**Task statement**
Leaving out the images, please reproduce each line below exactly.

**Data provided**
# # # # #
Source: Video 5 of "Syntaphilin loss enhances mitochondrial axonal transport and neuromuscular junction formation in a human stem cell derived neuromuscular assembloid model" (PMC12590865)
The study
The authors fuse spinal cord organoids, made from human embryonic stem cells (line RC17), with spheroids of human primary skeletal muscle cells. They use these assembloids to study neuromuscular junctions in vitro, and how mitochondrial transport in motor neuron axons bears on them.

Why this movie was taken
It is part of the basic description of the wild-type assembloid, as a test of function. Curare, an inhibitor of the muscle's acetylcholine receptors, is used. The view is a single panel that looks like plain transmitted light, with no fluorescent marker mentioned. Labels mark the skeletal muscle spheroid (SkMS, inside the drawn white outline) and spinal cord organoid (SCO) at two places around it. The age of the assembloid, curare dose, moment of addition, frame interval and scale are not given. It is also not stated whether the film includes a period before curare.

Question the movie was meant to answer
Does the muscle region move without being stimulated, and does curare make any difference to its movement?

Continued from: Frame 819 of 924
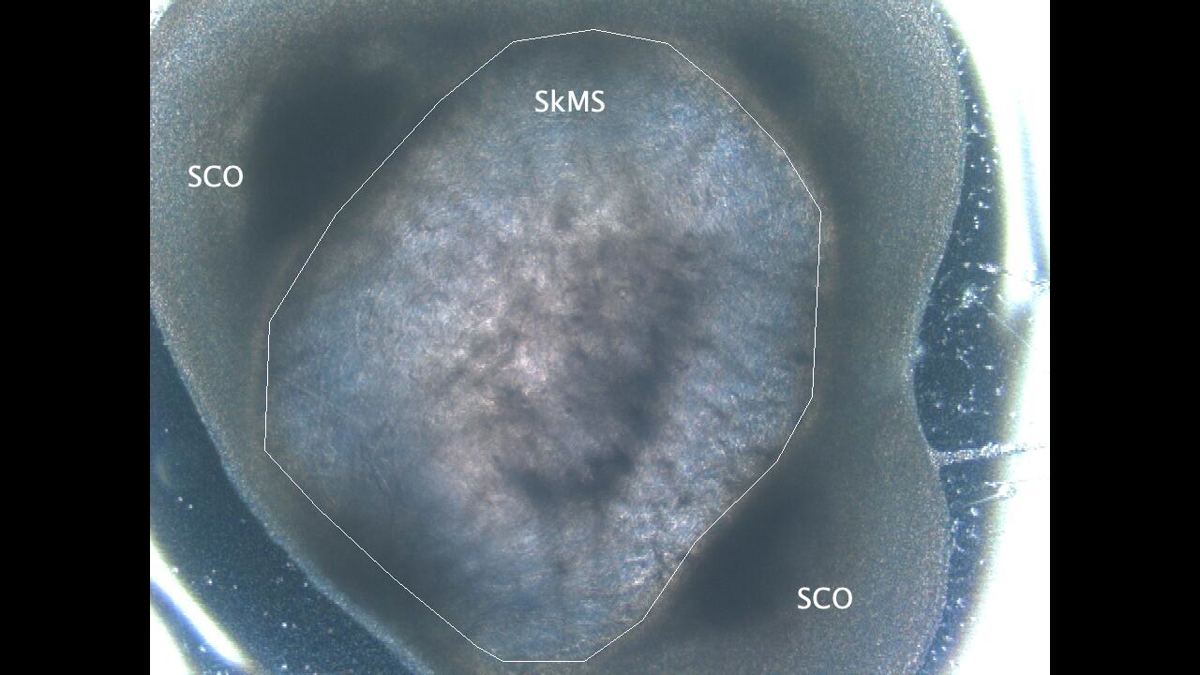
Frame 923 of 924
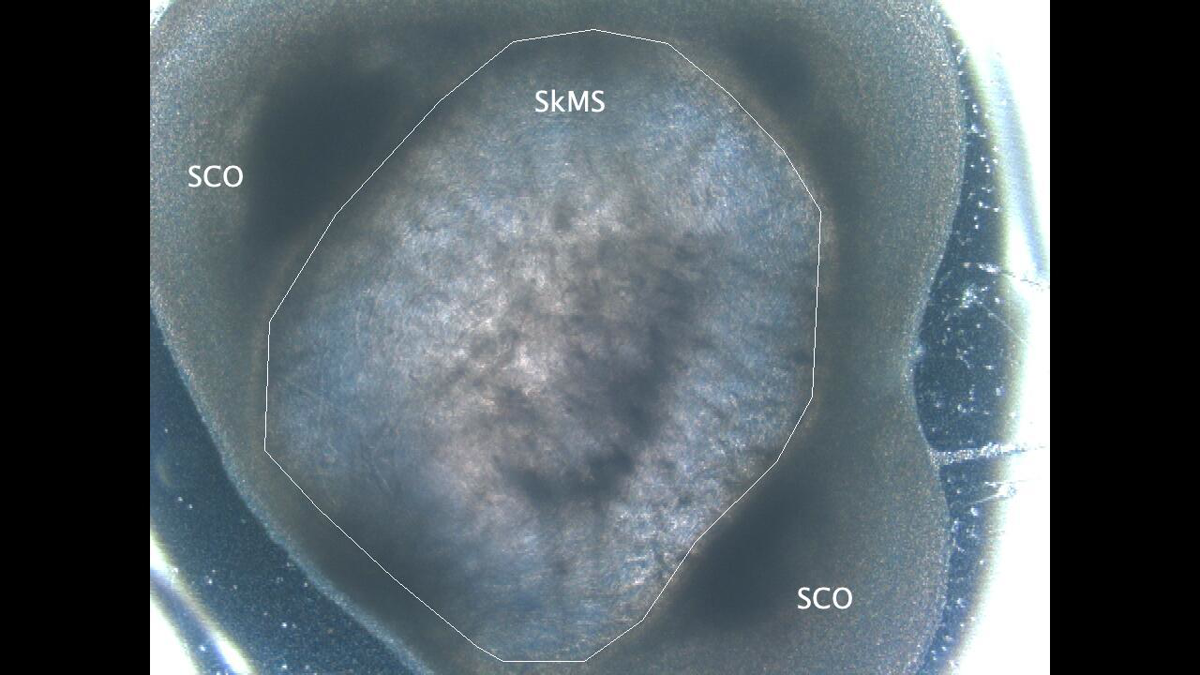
The muscle ends the film partly silenced, with curare presumably still occupying nicotinic receptors. The broad flank stays quiet. The border myotubes still twitch about five times, and the small patch in the opposite flank flickers more often than in the two preceding stretches. The liquid edge beyond the smooth spinal cord rim changes only slightly.

The whole sequence runs from repeated, unstimulated twitching of one flank, through about 100 frames of continuing movement after the curare label, to lasting silence of most of that flank with two small groups still active. The simplest explanation is that spinal motor axons were spontaneously releasing acetylcholine onto many of these myotubes, and that curare removed this drive as it diffused in. If so, the tissues had formed working synapses.

The remaining twitches are either independent of acetylcholine or only partly blocked. Their increase in the opposite patch could mean that block there is not stable. These are inferences: the film shows neither washout nor a vehicle control to exclude an effect of handling, and direct stimulation was not tried.

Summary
The assembloid places human muscle against spinal cord tissue, so motor axons could reach myotubes and trigger shortening by releasing acetylcholine. No axon or synapse is visible without labels. Times are frame numbers, because the interval is unknown.

From frame 1 to about 370, one muscle flank twitched repeatedly without applied stimulation. Tissue beside the core jerked in about 17 bouts and the streaks near the border more than 20 times, mostly at different moments, each for a few frames. A small patch in the opposite flank also moved. Most of the core and the spinal cord tissue stayed put, and the whole spheroid never visibly shortened.

A probable pipette shadow first appeared near 373 and covered the flank by 389; the curare label was present by 391. Until about 421, moving shadow and liquid made the response unreadable. From 421 to about 490 the flank still moved, although its strongest core-side jerks were weaker. Between about 490 and 505 most of the flank fell silent and stayed so to 923. The border group was still for most of 511 to 573, then twitched on to the end, and the opposite patch also continued at times.

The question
The movie largely answers this. The muscle moves without being stimulated, in brief local twitches (frames 1 to 370). After curare, most of the active flank stops about 100 frames later (490 to 505): tissue beside the core shows no twitch from 505 to 923. The effect is incomplete, because the border group still twitches about 19 times in that period and a small opposite patch about 13 times.

This fits spontaneous motor neuron drive through acetylcholine receptors for most of the flank. The same study's film of muscle without spinal cord tissue shows only slow drift and no twitches, although it is short and is a separate preparation. In another human neuromuscular culture, 10 micromolar curare also stopped contraction (PMC10730704). Frames 389 to 421 cannot be used, and settling liquid adds some flicker up to about 500. Without a vehicle control or washout, handling could still contribute.

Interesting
First, curare silenced tissue beside the core but spared the border streaks and a small opposite patch. These myotubes may be self-excitable, or acetylcholine may outcompete a partial block; in other human co-cultures some contraction survives tubocurarine (PMC7909653). I am confident of the pattern, not its cause. A higher dose, an irreversible receptor blocker and a sodium channel blocker, with calcium imaging at the same sites, would separate these.

Second, core-side and border twitches came mostly at different moments, and the core-side tissue returned to the same pattern each time. They may be separate motor units. I am confident that the movements recur, and less sure of the motor unit reading. Optogenetic stimulation of a few motor neurons at a time, with motion tracking, would test it.

Third, the flank stopped about 100 frames after the label, and the muscle's margins eased outward by about a tenth of a percent of its width at the same time. The delay suits diffusion into dense tissue, and the outward easing may be a small loss of tension. I am confident of the delay and have low confidence in the tension, because the liquid was settling too. Measuring force with curare, vehicle alone and a myosin inhibitor would decide.
# # # # #
**Solution to the problem**
Source: Video 5 of "Syntaphilin loss enhances mitochondrial axonal transport and neuromuscular junction formation in a human stem cell derived neuromuscular assembloid model" (PMC12590865)
The study
The authors fuse spinal cord organoids, made from human embryonic stem cells (line RC17), with spheroids of human primary skeletal muscle cells. They use these assembloids to study neuromuscular junctions in vitro, and how mitochondrial transport in motor neuron axons bears on them.

Why this movie was taken
It is part of the basic description of the wild-type assembloid, as a test of function. Curare, an inhibitor of the muscle's acetylcholine receptors, is used. The view is a single panel that looks like plain transmitted light, with no fluorescent marker mentioned. Labels mark the skeletal muscle spheroid (SkMS, inside the drawn white outline) and spinal cord organoid (SCO) at two places around it. The age of the assembloid, curare dose, moment of addition, frame interval and scale are not given. It is also not stated whether the film includes a period before curare.

Question the movie was meant to answer
Does the muscle region move without being stimulated, and does curare make any difference to its movement?

Continued from: Frame 819 of 924
Frame 923 of 924
The muscle ends the film partly silenced, with curare presumably still occupying nicotinic receptors. The broad flank stays quiet. The border myotubes still twitch about five times, and the small patch in the opposite flank flickers more often than in the two preceding stretches. The liquid edge beyond the smooth spinal cord rim changes only slightly.

The whole sequence runs from repeated, unstimulated twitching of one flank, through about 100 frames of continuing movement after the curare label, to lasting silence of most of that flank with two small groups still active. The simplest explanation is that spinal motor axons were spontaneously releasing acetylcholine onto many of these myotubes, and that curare removed this drive as it diffused in. If so, the tissues had formed working synapses.

The remaining twitches are either independent of acetylcholine or only partly blocked. Their increase in the opposite patch could mean that block there is not stable. These are inferences: the film shows neither washout nor a vehicle control to exclude an effect of handling, and direct stimulation was not tried.

Summary
The assembloid places human muscle against spinal cord tissue, so motor axons could reach myotubes and trigger shortening by releasing acetylcholine. No axon or synapse is visible without labels. Times are frame numbers, because the interval is unknown.

From frame 1 to about 370, one muscle flank twitched repeatedly without applied stimulation. Tissue beside the core jerked in about 17 bouts and the streaks near the border more than 20 times, mostly at different moments, each for a few frames. A small patch in the opposite flank also moved. Most of the core and the spinal cord tissue stayed put, and the whole spheroid never visibly shortened.

A probable pipette shadow first appeared near 373 and covered the flank by 389; the curare label was present by 391. Until about 421, moving shadow and liquid made the response unreadable. From 421 to about 490 the flank still moved, although its strongest core-side jerks were weaker. Between about 490 and 505 most of the flank fell silent and stayed so to 923. The border group was still for most of 511 to 573, then twitched on to the end, and the opposite patch also continued at times.

The question
The movie largely answers this. The muscle moves without being stimulated, in brief local twitches (frames 1 to 370). After curare, most of the active flank stops about 100 frames later (490 to 505): tissue beside the core shows no twitch from 505 to 923. The effect is incomplete, because the border group still twitches about 19 times in that period and a small opposite patch about 13 times.

This fits spontaneous motor neuron drive through acetylcholine receptors for most of the flank. The same study's film of muscle without spinal cord tissue shows only slow drift and no twitches, although it is short and is a separate preparation. In another human neuromuscular culture, 10 micromolar curare also stopped contraction (PMC10730704). Frames 389 to 421 cannot be used, and settling liquid adds some flicker up to about 500. Without a vehicle control or washout, handling could still contribute.

Interesting
First, curare silenced tissue beside the core but spared the border streaks and a small opposite patch. These myotubes may be self-excitable, or acetylcholine may outcompete a partial block; in other human co-cultures some contraction survives tubocurarine (PMC7909653). I am confident of the pattern, not its cause. A higher dose, an irreversible receptor blocker and a sodium channel blocker, with calcium imaging at the same sites, would separate these.

Second, core-side and border twitches came mostly at different moments, and the core-side tissue returned to the same pattern each time. They may be separate motor units. I am confident that the movements recur, and less sure of the motor unit reading. Optogenetic stimulation of a few motor neurons at a time, with motion tracking, would test it.

Third, the flank stopped about 100 frames after the label, and the muscle's margins eased outward by about a tenth of a percent of its width at the same time. The delay suits diffusion into dense tissue, and the outward easing may be a small loss of tension. I am confident of the delay and have low confidence in the tension, because the liquid was settling too. Measuring force with curare, vehicle alone and a myosin inhibitor would decide.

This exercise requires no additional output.